La démarche est inspirée par la philosophie indienne Hindu à laquelle l’auteur se réfère : elle consiste à manager la tension entre les valeurs de préservation (boîte 1), destruction (boîte 2) et création (boîte 3).

Il faut tout mener en même temps, mais l’auteur propose un ordre.

Le point de départ est de diagnostiquer son business actuel et les difficultés à générer, incuber, et lancer de nouvelles idées. Et aussi d’identifier comment l’équipe de management répartit son temps entre chacune des boîtes du modèle.

Ensuite, il convient de rechercher les signaux faibles qui pourraient potentiellement transformer notre industrie dans le futur. Ce sont ces signaux qui orienteront les conversations de la boîte 3.

Parmi ces signaux faibles, l’auteur cite les discontinuités de comportements des consommateurs et des clients, les discontinuités technologiques, l’apparition de compétiteurs inhabituels, les changements règlementaires, les nouveaux canaux de distribution.

C’est à partir de là que va être alimentée la boîte numéro 3, celle où l’on va créer le futur. La démarche est à l’inverse d’une planification classique. On ne va pas chercher à tout prévoir, et à planifier le futur, mais au contraire fonctionner par expérimentation, essai-erreur. Il s’agit plus de se préparer à se mouvoir et à agir dans l’incertain plutôt que de chercher les réponses à tout. Et pour cela il va falloir créer une « culture de la boîte 3 » dans toute l’organisation.
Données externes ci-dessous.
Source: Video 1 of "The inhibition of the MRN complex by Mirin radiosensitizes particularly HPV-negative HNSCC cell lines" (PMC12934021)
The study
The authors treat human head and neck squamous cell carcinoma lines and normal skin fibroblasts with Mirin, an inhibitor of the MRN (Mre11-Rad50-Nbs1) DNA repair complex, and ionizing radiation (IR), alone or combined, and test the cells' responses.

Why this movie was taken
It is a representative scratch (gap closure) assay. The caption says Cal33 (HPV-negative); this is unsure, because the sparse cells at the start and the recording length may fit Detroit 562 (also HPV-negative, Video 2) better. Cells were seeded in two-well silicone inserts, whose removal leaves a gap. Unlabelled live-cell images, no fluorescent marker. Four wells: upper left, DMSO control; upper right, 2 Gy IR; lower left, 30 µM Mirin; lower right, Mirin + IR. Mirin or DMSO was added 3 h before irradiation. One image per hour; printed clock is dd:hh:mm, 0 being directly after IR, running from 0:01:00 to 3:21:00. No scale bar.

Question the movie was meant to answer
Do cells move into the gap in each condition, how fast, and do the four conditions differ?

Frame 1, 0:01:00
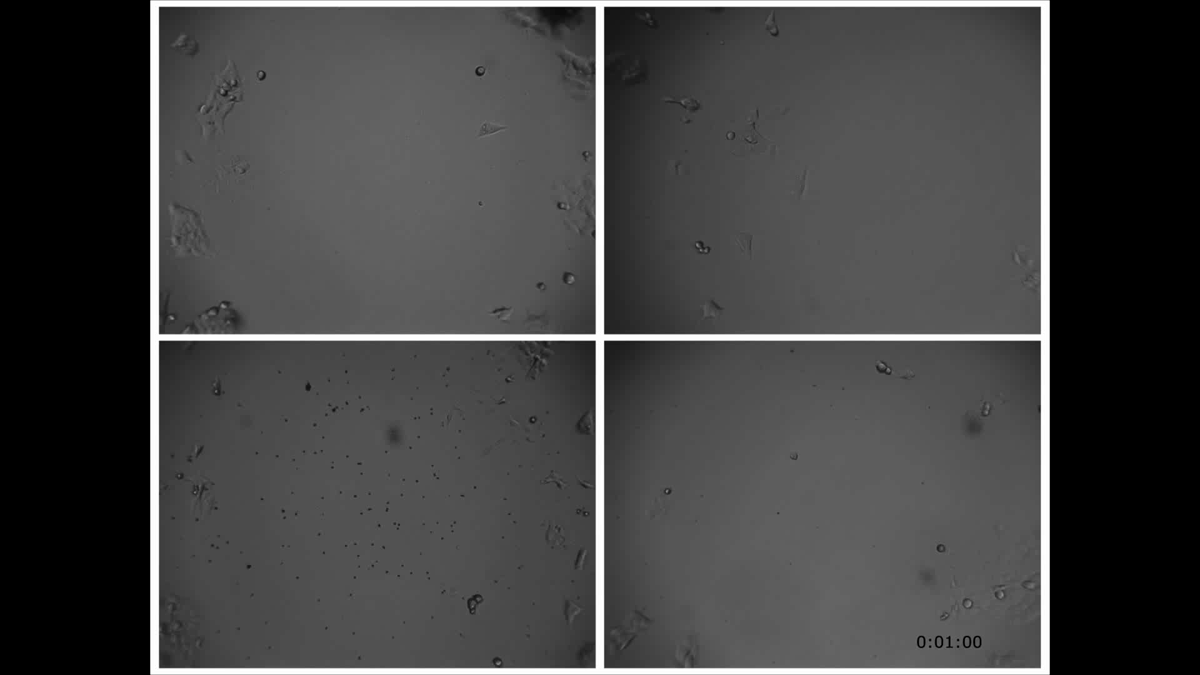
Squamous carcinoma cells border a cell-free gap left by the silicone insert, and closing it draws on two processes. Cells crawl by pushing out actin-driven lamellipodia and gripping the substrate through integrins, often as sheets held by cadherin junctions. Over nearly four days, division also supplies new cells, so closure will not measure migration alone.

The experiment probes whether DNA damage and its faulty handling limit this. From other work, 2 Gy causes tens of double-strand breaks per cell. MRN binds broken ends and activates ATM, and Mirin blocks Mre11 nuclease activity and MRN-dependent ATM signalling. Arrest, failed mitosis or death could therefore slow filling as much as weaker motility.

One hour after irradiation, all four gaps are open. The control has small cohesive islands along both margins and one spread, tapered cell inside the gap, probably polarized. Elsewhere cells are scattered or in small clusters. Some are round and refractile, so loosely attached, mitotic or dying; one frame cannot say which. Breaks and their repair are invisible here, and no treatment effect can be read yet. The margins are sparse and uneven, especially in both irradiated wells, so starting density could itself bias closure. The specks in the Mirin-only gap are much smaller than cells, perhaps debris or drug precipitate.

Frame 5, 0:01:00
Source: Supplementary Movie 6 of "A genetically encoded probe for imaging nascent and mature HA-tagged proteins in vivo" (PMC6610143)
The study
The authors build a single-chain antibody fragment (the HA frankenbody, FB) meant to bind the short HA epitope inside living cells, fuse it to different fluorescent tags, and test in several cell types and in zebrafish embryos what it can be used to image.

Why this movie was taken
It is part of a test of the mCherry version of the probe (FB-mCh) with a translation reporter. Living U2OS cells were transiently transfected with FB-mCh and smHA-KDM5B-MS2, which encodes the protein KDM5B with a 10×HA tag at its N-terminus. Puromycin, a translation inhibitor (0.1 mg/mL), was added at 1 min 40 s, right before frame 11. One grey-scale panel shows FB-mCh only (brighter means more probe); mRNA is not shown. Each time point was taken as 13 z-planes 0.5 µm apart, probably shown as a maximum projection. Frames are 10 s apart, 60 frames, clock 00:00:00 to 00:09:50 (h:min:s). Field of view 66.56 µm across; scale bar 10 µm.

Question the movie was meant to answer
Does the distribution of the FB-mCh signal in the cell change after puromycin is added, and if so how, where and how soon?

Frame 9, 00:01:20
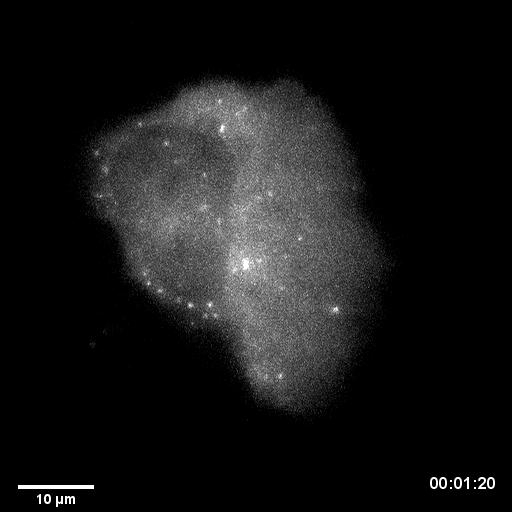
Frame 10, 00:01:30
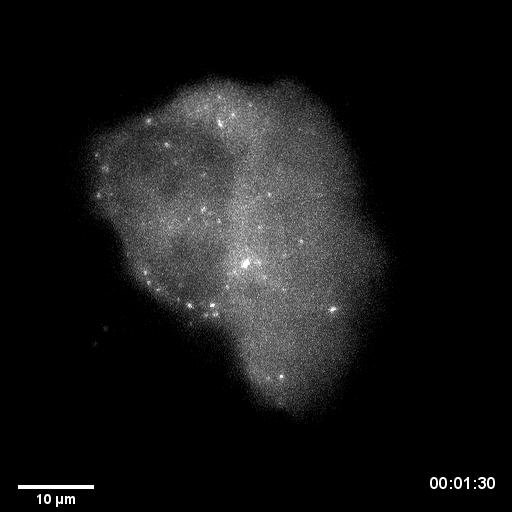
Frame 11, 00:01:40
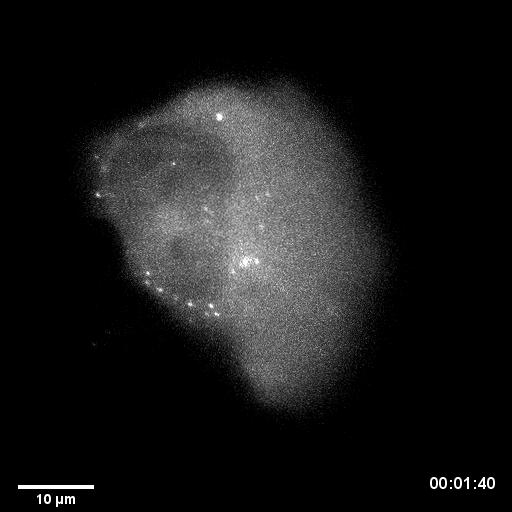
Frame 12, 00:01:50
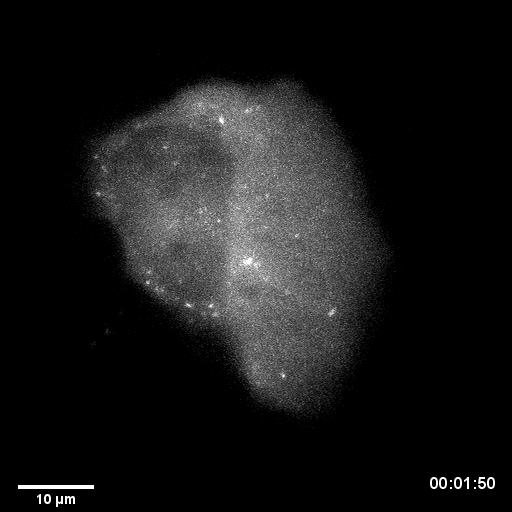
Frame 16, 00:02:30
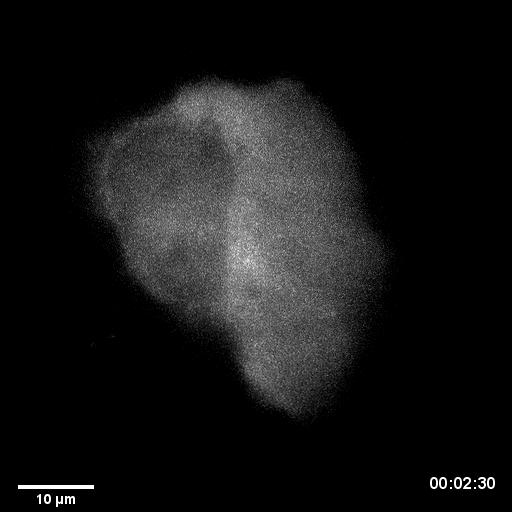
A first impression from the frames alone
A grainy local haze outlives the central cluster's bright points by tens of seconds. Seen: by frame 14 the cluster has shrunk to about one point, yet a grainy bright zone a few µm wide stays centred there in frames 16 and 17 and is nearly smooth by frame 19. Established: a freely diffusing released chain with bound probe should leave a zone this small in seconds or less. Inference: the haze may be more than thick cytoplasm. It could be many dim sites with one or two chains left, released chains briefly held by chaperones, ER or other crowded material, or sites the drug reaches late. If so, release from the ribosome and dispersal are separate steps here. Some haze surrounds the cluster before the drug and a smooth band remains afterwards, so only the excess is unexplained.

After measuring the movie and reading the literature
Central glow fades with its last translation sites
After a drug stops protein synthesis, one crowded cluster of protein-making sites beside the nucleus and the glow around it fade some tens of seconds later than most other sites in this one cell, and nothing seen requires released protein to be trapped there.

Missing first: no mRNA channel, no volume marker and 10 s sampling in this cell, so where released chains go was not seen. The lag of glow behind points was found in 1 of 3 puromycin cells examined.

Puromycin makes ribosomes drop unfinished chains, so frankenbody spots should fade. The first reader saw that beside the nucleus, where spots crowd together, a grainy glow seemed to outlive the points, and wondered whether released chains linger.

The glow is real. With the smooth late cytoplasm subtracted, a ring 0.8-1.6 µm from the cluster centre holds its pre-drug excess at frame 14, about half at 17 and none at 19. Thick cytoplasm alone cannot explain that. Grain exceeds a noise model clearly in frames 14-15, marginally in 16, not in 17.

The points also last. The central peak keeps about 40% at frames 16-17 and is gone by 19, with the glow. It is slower than 14 of 14 other spots at frames 15-16. Glow does reach half-level about 27 s after the core (90% 14-34 s, measurement noise only), and all 96 analysis variants keep the sign. Against a clean lag, the glow dips by half in frame 10, before the drug, frame 11 is defocused, and spot-free cytoplasm nearby shows a smaller excess in the same frames.

Glow was on this cluster before the drug and does not detectably widen. A cloud made by release should appear afterwards and spread. The simplest inference is that a crowded cluster empties slowly: many dim, overlapping or out-of-focus sites, each on its own schedule.

The FB-GFP cell (Movie 4) agrees on slowness: its cluster beside the nucleus stays above all 14 other spots in frames 16-19, with mRNA still there. Its inner ring tends to fade first, though that depends on the chosen centre. The FB-Halo cell (Movie 5) is suggestive but noisy: a third of core signal remains when distant spots are gone, yet the peak falls below most spots in frames 14-15, and a fixed aperture barely separates it (0.46 against 0.42). Neuron Movie 9 is too slow.

Fig. 6f plots this cell's spot count with a tail to 60-70 s; Fig. 6c has a longer tail. Neither they, Fig. 8, the Supplementary Information nor the passages read mention the glow. The nearest opened paper, PMC7490010, reports gradual puncta loss but no local cloud in the passages read.

Seen: a short-lived excess at one cluster. Untested: its cause. Local holding of released chains remains possible, about 8-10%.

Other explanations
(1) Focus and reference effects inflating the lag on top of real excess; about 18%. FOR: frame 11 is defocused; glow dips in frame 10; a nearby spot-free area also carries 4-8 units in frames 12-16, back to zero by about frame 20; left-edge sharpness drops from about 0.05-0.07 to 0.03-0.04 after frame 12; the lower-left edge excess keeps drifting to frames 35-40. AGAINST: right-edge sharpness recovers by frame 12; with the local perinuclear ring as reference the lag is still 0.8-3.1 frames; the residual is centred on the cluster.
(2) Released chains held briefly by chaperones, ER or crowded material; about 10%. FOR: the lag; at an assumed 1 µm²/s about 10% would remain within 2 µm after 10 s (calculation). AGAINST: glow predates the drug, does not clearly exceed its pre-drug level or widen; in Movie 4 the inner ring tends to fade before the core. Not excluded.
(3) Thick cytoplasm only; under 5%: the late band was subtracted and the excess still falls to zero.
(4) Bleaching; under 2%: the decay survives division by local cytoplasm.
(5) Late local arrival of drug is a version of the main explanation and not distinguishable here.

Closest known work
Nearest opened: PMC7490010 (passages). SunTag puncta in HEK-293FT cells fade over minutes after puromycin, read as chains diffusing from polysomes. Same: gradual fading after the drug. Differs: other tag and cell line; no local cloud or cluster beside the nucleus in the passages. Left as new: only the slower fading and trailing glow at one crowded cluster, in one cell.
PMC6610143 (source, passages): this movie; plots spot loss with a tail, no glow.
PMC7490009 (passages): release is nearly instantaneous in lysate and released chains should cross a cell in seconds to minutes. Differs: fixed U-2 OS cells at 5 min, no local kinetics.
PMC7921559 (not opened, abstract only): polysomes move to centrosomes, so translation sites can gather beside the nucleus; different mRNAs.
Morisaki, Wang, Wu, Yan and Pichon 2016 were seen only as citations and not tested.

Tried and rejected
Two-Gaussian fits of point plus glow were unstable (width 4.5-25 px) and not used. Whole-image registration lost the Movie 4 cluster after the stage jump: the core read zero at once while the 8-15 px ring read up to 10 times its near-zero baseline, so neither is used. Tracking it in the mRNA channel and trying four centres gave centre-dependent values: at frames 16-17 the core is -0.04 to 0.61 and the 5-9 px ring -0.22 to 0.40 with late SD 0.21-0.43; the ring lies below the core in most but not all cases. So "ring before core" there is a tendency, and the 7-13 px ring has too little signal to use. High-pass SD alone suggested grain to frame 17; a noise model leaves frames 14-16. Movie 5 annuli (4-8 px: 0.43, 1.03, 0.71, 0.61, 0.70 in frames 14-18, late SD 0.24; core 0.36, 0.32, 0.30, 0.14, 0.15) point towards a lag, but 8-15 px does not follow clearly (0.51, 0.56, 0.23, 0.40, -0.08) and the scatter is large. Gain differences in spot brightness were addressed by threshold-free peaks.

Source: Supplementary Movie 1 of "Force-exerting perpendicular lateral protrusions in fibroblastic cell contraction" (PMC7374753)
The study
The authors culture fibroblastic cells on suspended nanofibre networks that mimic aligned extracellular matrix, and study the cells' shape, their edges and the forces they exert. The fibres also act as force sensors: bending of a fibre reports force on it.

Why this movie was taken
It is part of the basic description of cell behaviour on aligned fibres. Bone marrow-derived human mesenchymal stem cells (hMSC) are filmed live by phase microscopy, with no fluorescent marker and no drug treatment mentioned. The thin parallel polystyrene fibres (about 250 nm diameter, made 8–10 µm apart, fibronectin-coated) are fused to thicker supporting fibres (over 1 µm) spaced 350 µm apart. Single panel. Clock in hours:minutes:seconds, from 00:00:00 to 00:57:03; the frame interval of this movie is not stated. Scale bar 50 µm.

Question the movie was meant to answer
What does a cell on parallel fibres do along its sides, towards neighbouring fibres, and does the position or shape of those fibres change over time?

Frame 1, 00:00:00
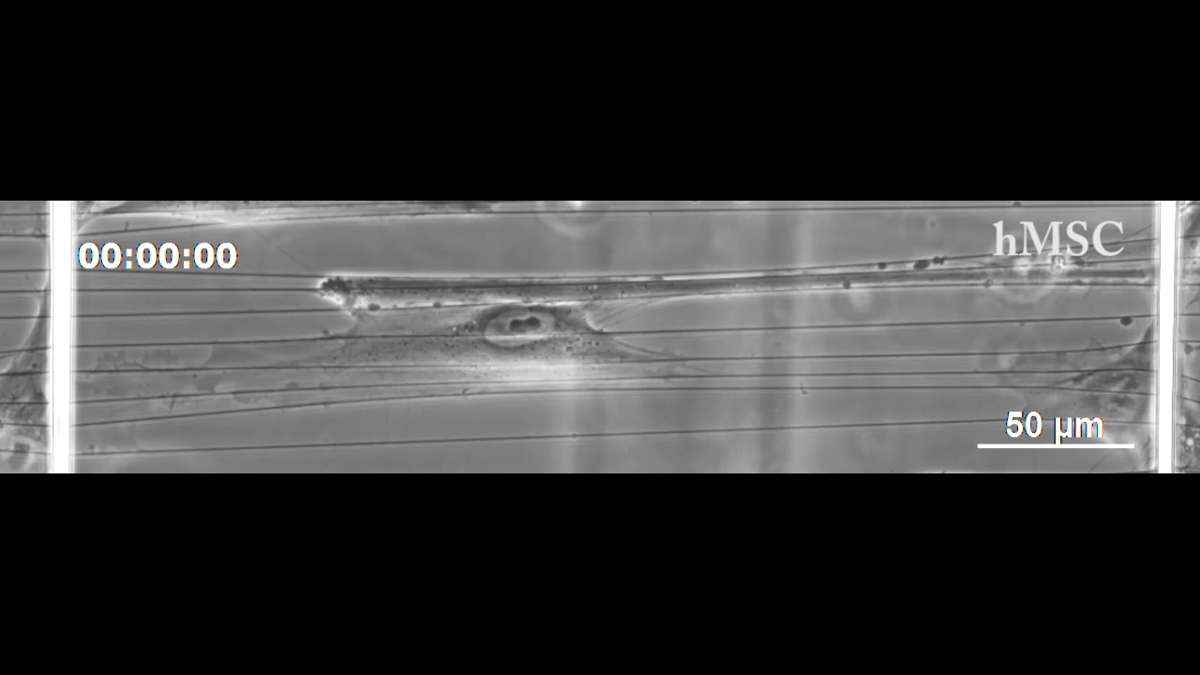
A single mesenchymal stem cell hangs in a suspended fibre network, held up only by fibronectin-coated fibres that its integrins can grip. In fibroblastic cells generally, actomyosin pulls through adhesions clustered along such fibres, while actin polymerisation pushes out new protrusions. The thin fibres are flexible and anchored to thick, stiff supports, so their inward bending reports the cell's force [PMC9443471]. The movie asks whether the cell sends protrusions from its flanks to neighbouring fibres, and whether attached fibres then move.

The cell is already well spread and elongated along the fibres, bridging several of them. Its oval nucleus, with dark nucleoli, lies among the fibres in a granular, organelle-rich centre, while thinner cytoplasm extends toward the lower flank. The edges at its two ends curve inward between fibres, as expected of a membrane and cortex under tension slung between adhesions. The long, narrow process along the uppermost fibres may belong to this cell or to a neighbour lying alongside.

The lower fibres converge toward the cell body and spread apart toward the supports; the edge fibre bows more than 4 µm from the straight line between its ends. That fits inward contraction, though uneven spinning or earlier loading could also explain this without an unloaded reference. Two very faint threads cross much of the gap between this edge fibre and the next free fibre, probably early lateral protrusions; the free fibre itself runs straight.

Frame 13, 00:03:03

Pour que toutes les idées et expérimentations de la boîte 3 puissent se développer, il va falloir s’occuper aussi de la boîte numéro 2. Cette boîte numéro 2, c’est celle où viennent mourir les idées de la boîte numéro 3 : « On l’a déjà fait », « ça ne marchera pas chez nous », « on a toujours fait comme ça, pourquoi changer ? », on connaît toutes ces expressions que l’on entend régulièrement.

Pour s’en sortir, l’auteur recommande de pratiquer ce qu’il appelle « l’oubli sélectif », et pour cela éviter les pièges, tels que le piège de la compétence de ceux qui ont réussi dans le passé, et qui sont convaincus que ce sont les mêmes compétences qu’il faut continuer à développer dans le futur. Cela fait penser à toutes les bêtises qu’ont fait faire aux entreprises toutes ces planifications de GPEC (gestion prévisionnelle des Emplois et des Compétences), qui ont précisément enfermé le management dans la reproduction trop fidèles des schémas du passé.

Mais aussi le piège de la cannibalisation : ce piège qui fait croire aux dirigeants que de nouveaux business models risquent de mettre en danger le modèle actuel avec les clients actuels. C’est finalement la peur qui empêche de voir les changements, cette peur qui n’a pas vu venir le danger des nouveaux entrants qui « Ubérisent » les modèles traditionnels.

C’est pourquoi il est indispensable de s’attaquer à cette boîte numéro 2 avant de remplir la boîte numéro 3. Pour cela, il faut abandonner les process traditionnels de « planification stratégique », fondés sur la continuation des croyances du passé.

Mais la réussite de la boîte numéro 3 passe aussi par la bonne gestion de la boîte numéro 1. Car c’est la boîte numéro 1 est celle qui fournit le cash, les clients, qui vont financer les expérimentations de la boîte numéro 3. Il est donc indispensable d’avoir une boîte numéro 1 en bonne santé pour créer le futur dans la boîte numéro 3. Et donc de ne pas négliger les plans de performance qui maintiennent la boîte numéro 1 en bonne forme.

Alors, en cette rentrée, peut-être pouvons-nous se faire un petit « check-up » de nos trois boîtes, pour aborder le futur et l’innovation sans se tromper.